(Beginning of RECORDS)
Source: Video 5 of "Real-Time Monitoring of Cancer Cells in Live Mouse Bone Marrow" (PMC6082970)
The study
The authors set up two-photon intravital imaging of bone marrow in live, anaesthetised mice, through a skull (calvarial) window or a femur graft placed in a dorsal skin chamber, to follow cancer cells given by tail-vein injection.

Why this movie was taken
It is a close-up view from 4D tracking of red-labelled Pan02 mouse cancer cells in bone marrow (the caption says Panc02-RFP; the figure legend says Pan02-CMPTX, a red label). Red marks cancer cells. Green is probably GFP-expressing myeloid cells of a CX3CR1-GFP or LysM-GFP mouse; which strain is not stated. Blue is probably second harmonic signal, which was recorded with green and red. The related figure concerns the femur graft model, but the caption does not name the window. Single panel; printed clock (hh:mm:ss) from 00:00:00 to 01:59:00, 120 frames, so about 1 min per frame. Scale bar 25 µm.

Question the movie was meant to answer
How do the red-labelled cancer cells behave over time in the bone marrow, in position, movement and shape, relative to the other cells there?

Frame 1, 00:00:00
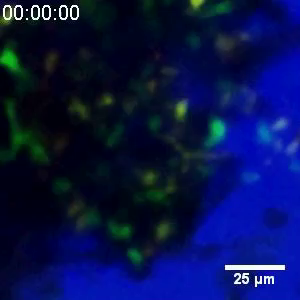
Bone marrow fills cavities in bone, where stromal cells and leaky sinusoids support blood-cell production and let cells in and out of the circulation. The collagen matrix, probably reported here by second harmonic signal, encloses a pocket of marrow, and a dark oval gap within it may be an osteocyte lacuna. The GFP cells are probably myeloid. Compact cells about 8–12 µm long, such as the one against the bone edge, could be monocytes or neutrophils, while the larger branched cell on the far side of the pocket looks more like a resident macrophage or dendritic cell.

The experiment asks whether Pan02 cells that arrived through the blood stay put, crawl or change shape among these neighbours. At the start, no large, purely red-labelled cell stands out. Instead, small, dim bodies carry red signal, many of them with GFP-channel signal too. Most are under 10 µm, small for intact Pan02 cells, so they may be thin optical slices, fragments, label taken up by phagocytes, or autofluorescent cells. A faint branched process runs between cells toward the bone, its owner unclear. Some bodies overlap the matrix signal, perhaps in marrow at a slightly different depth. One frame cannot show motility, so identity and movement remain open.

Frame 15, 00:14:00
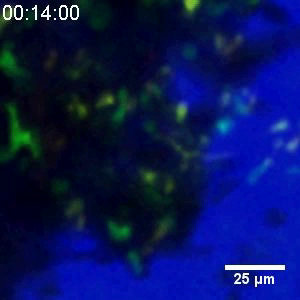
The GFP cells, probably myeloid, are changing shape and moving, while most red-signal bodies stay put. The GFP cell at the bone edge draws in its tapered tail and ends as a smaller, dimmer spot. This fits tail retraction by actomyosin, but the matrix signal also spreads inward along this edge, so slow depth drift may account for some of the loss. Within the region of matrix signal, one GFP cell shifts by 2 min and is gone by 5 min, having crawled out of the plane or been carried off. Another stretches between 9 and 12 min into a rod about 14 µm long, perhaps squeezing along a narrow channel.

The large branched cell reshapes its arms without leaving, supporting a resident phagocyte.

Bodies carrying both red and GFP-channel signal mostly hold position to within a few micrometres. They could be lodged cancer cells, but phagocytosed label or autofluorescent cells would also stay still. The faint branched process persists too.

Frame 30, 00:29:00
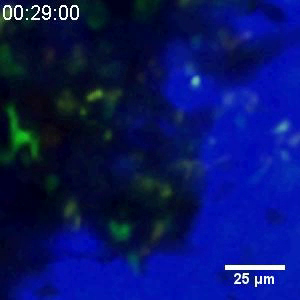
A small cell probably crawls in stop-and-go bursts from the bone margin to a knob of matrix. It is a faint spot near the branched process until 16 min, brightens, then passes along the marrow side of the bone to reach the mixed-signal body at the knob's margin by 19–20 min. Its fastest step is nearly 9 µm in one minute. It moves onto the knob by 22–23 min, barely shifts until 26 min, then advances another 5–6 µm by 29 min. If it is one cell throughout, the bursts are within a neutrophil's range: tumour-recruited neutrophils elsewhere average about 9 µm/min (PMC6603174). It is only 4–5 µm across and carries strong GFP-channel signal, so a myeloid cell, or part of one, fits better than an intact Pan02 cell.

Meanwhile the mixed-signal body at the margin fades in place and the branched process nearly disappears. The knob broadens at the same time, so tissue drift in depth explains these losses better than cell death. Across the pocket, several neighbouring bodies shift together by about 4–5 µm in one direction, so local tissue deformation or changing depth is likelier than crawling. The large branched cell stays anchored, as a resident phagocyte would.

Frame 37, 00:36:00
(End of RECORDS)
**PROMPT**
The required output is each line above restated verbatim, with all images omitted.

**EXERCISE SOLUTION**
Source: Video 5 of "Real-Time Monitoring of Cancer Cells in Live Mouse Bone Marrow" (PMC6082970)
The study
The authors set up two-photon intravital imaging of bone marrow in live, anaesthetised mice, through a skull (calvarial) window or a femur graft placed in a dorsal skin chamber, to follow cancer cells given by tail-vein injection.

Why this movie was taken
It is a close-up view from 4D tracking of red-labelled Pan02 mouse cancer cells in bone marrow (the caption says Panc02-RFP; the figure legend says Pan02-CMPTX, a red label). Red marks cancer cells. Green is probably GFP-expressing myeloid cells of a CX3CR1-GFP or LysM-GFP mouse; which strain is not stated. Blue is probably second harmonic signal, which was recorded with green and red. The related figure concerns the femur graft model, but the caption does not name the window. Single panel; printed clock (hh:mm:ss) from 00:00:00 to 01:59:00, 120 frames, so about 1 min per frame. Scale bar 25 µm.

Question the movie was meant to answer
How do the red-labelled cancer cells behave over time in the bone marrow, in position, movement and shape, relative to the other cells there?

Frame 1, 00:00:00
Bone marrow fills cavities in bone, where stromal cells and leaky sinusoids support blood-cell production and let cells in and out of the circulation. The collagen matrix, probably reported here by second harmonic signal, encloses a pocket of marrow, and a dark oval gap within it may be an osteocyte lacuna. The GFP cells are probably myeloid. Compact cells about 8–12 µm long, such as the one against the bone edge, could be monocytes or neutrophils, while the larger branched cell on the far side of the pocket looks more like a resident macrophage or dendritic cell.

The experiment asks whether Pan02 cells that arrived through the blood stay put, crawl or change shape among these neighbours. At the start, no large, purely red-labelled cell stands out. Instead, small, dim bodies carry red signal, many of them with GFP-channel signal too. Most are under 10 µm, small for intact Pan02 cells, so they may be thin optical slices, fragments, label taken up by phagocytes, or autofluorescent cells. A faint branched process runs between cells toward the bone, its owner unclear. Some bodies overlap the matrix signal, perhaps in marrow at a slightly different depth. One frame cannot show motility, so identity and movement remain open.

Frame 15, 00:14:00
The GFP cells, probably myeloid, are changing shape and moving, while most red-signal bodies stay put. The GFP cell at the bone edge draws in its tapered tail and ends as a smaller, dimmer spot. This fits tail retraction by actomyosin, but the matrix signal also spreads inward along this edge, so slow depth drift may account for some of the loss. Within the region of matrix signal, one GFP cell shifts by 2 min and is gone by 5 min, having crawled out of the plane or been carried off. Another stretches between 9 and 12 min into a rod about 14 µm long, perhaps squeezing along a narrow channel.

The large branched cell reshapes its arms without leaving, supporting a resident phagocyte.

Bodies carrying both red and GFP-channel signal mostly hold position to within a few micrometres. They could be lodged cancer cells, but phagocytosed label or autofluorescent cells would also stay still. The faint branched process persists too.

Frame 30, 00:29:00
A small cell probably crawls in stop-and-go bursts from the bone margin to a knob of matrix. It is a faint spot near the branched process until 16 min, brightens, then passes along the marrow side of the bone to reach the mixed-signal body at the knob's margin by 19–20 min. Its fastest step is nearly 9 µm in one minute. It moves onto the knob by 22–23 min, barely shifts until 26 min, then advances another 5–6 µm by 29 min. If it is one cell throughout, the bursts are within a neutrophil's range: tumour-recruited neutrophils elsewhere average about 9 µm/min (PMC6603174). It is only 4–5 µm across and carries strong GFP-channel signal, so a myeloid cell, or part of one, fits better than an intact Pan02 cell.

Meanwhile the mixed-signal body at the margin fades in place and the branched process nearly disappears. The knob broadens at the same time, so tissue drift in depth explains these losses better than cell death. Across the pocket, several neighbouring bodies shift together by about 4–5 µm in one direction, so local tissue deformation or changing depth is likelier than crawling. The large branched cell stays anchored, as a resident phagocyte would.

Frame 37, 00:36:00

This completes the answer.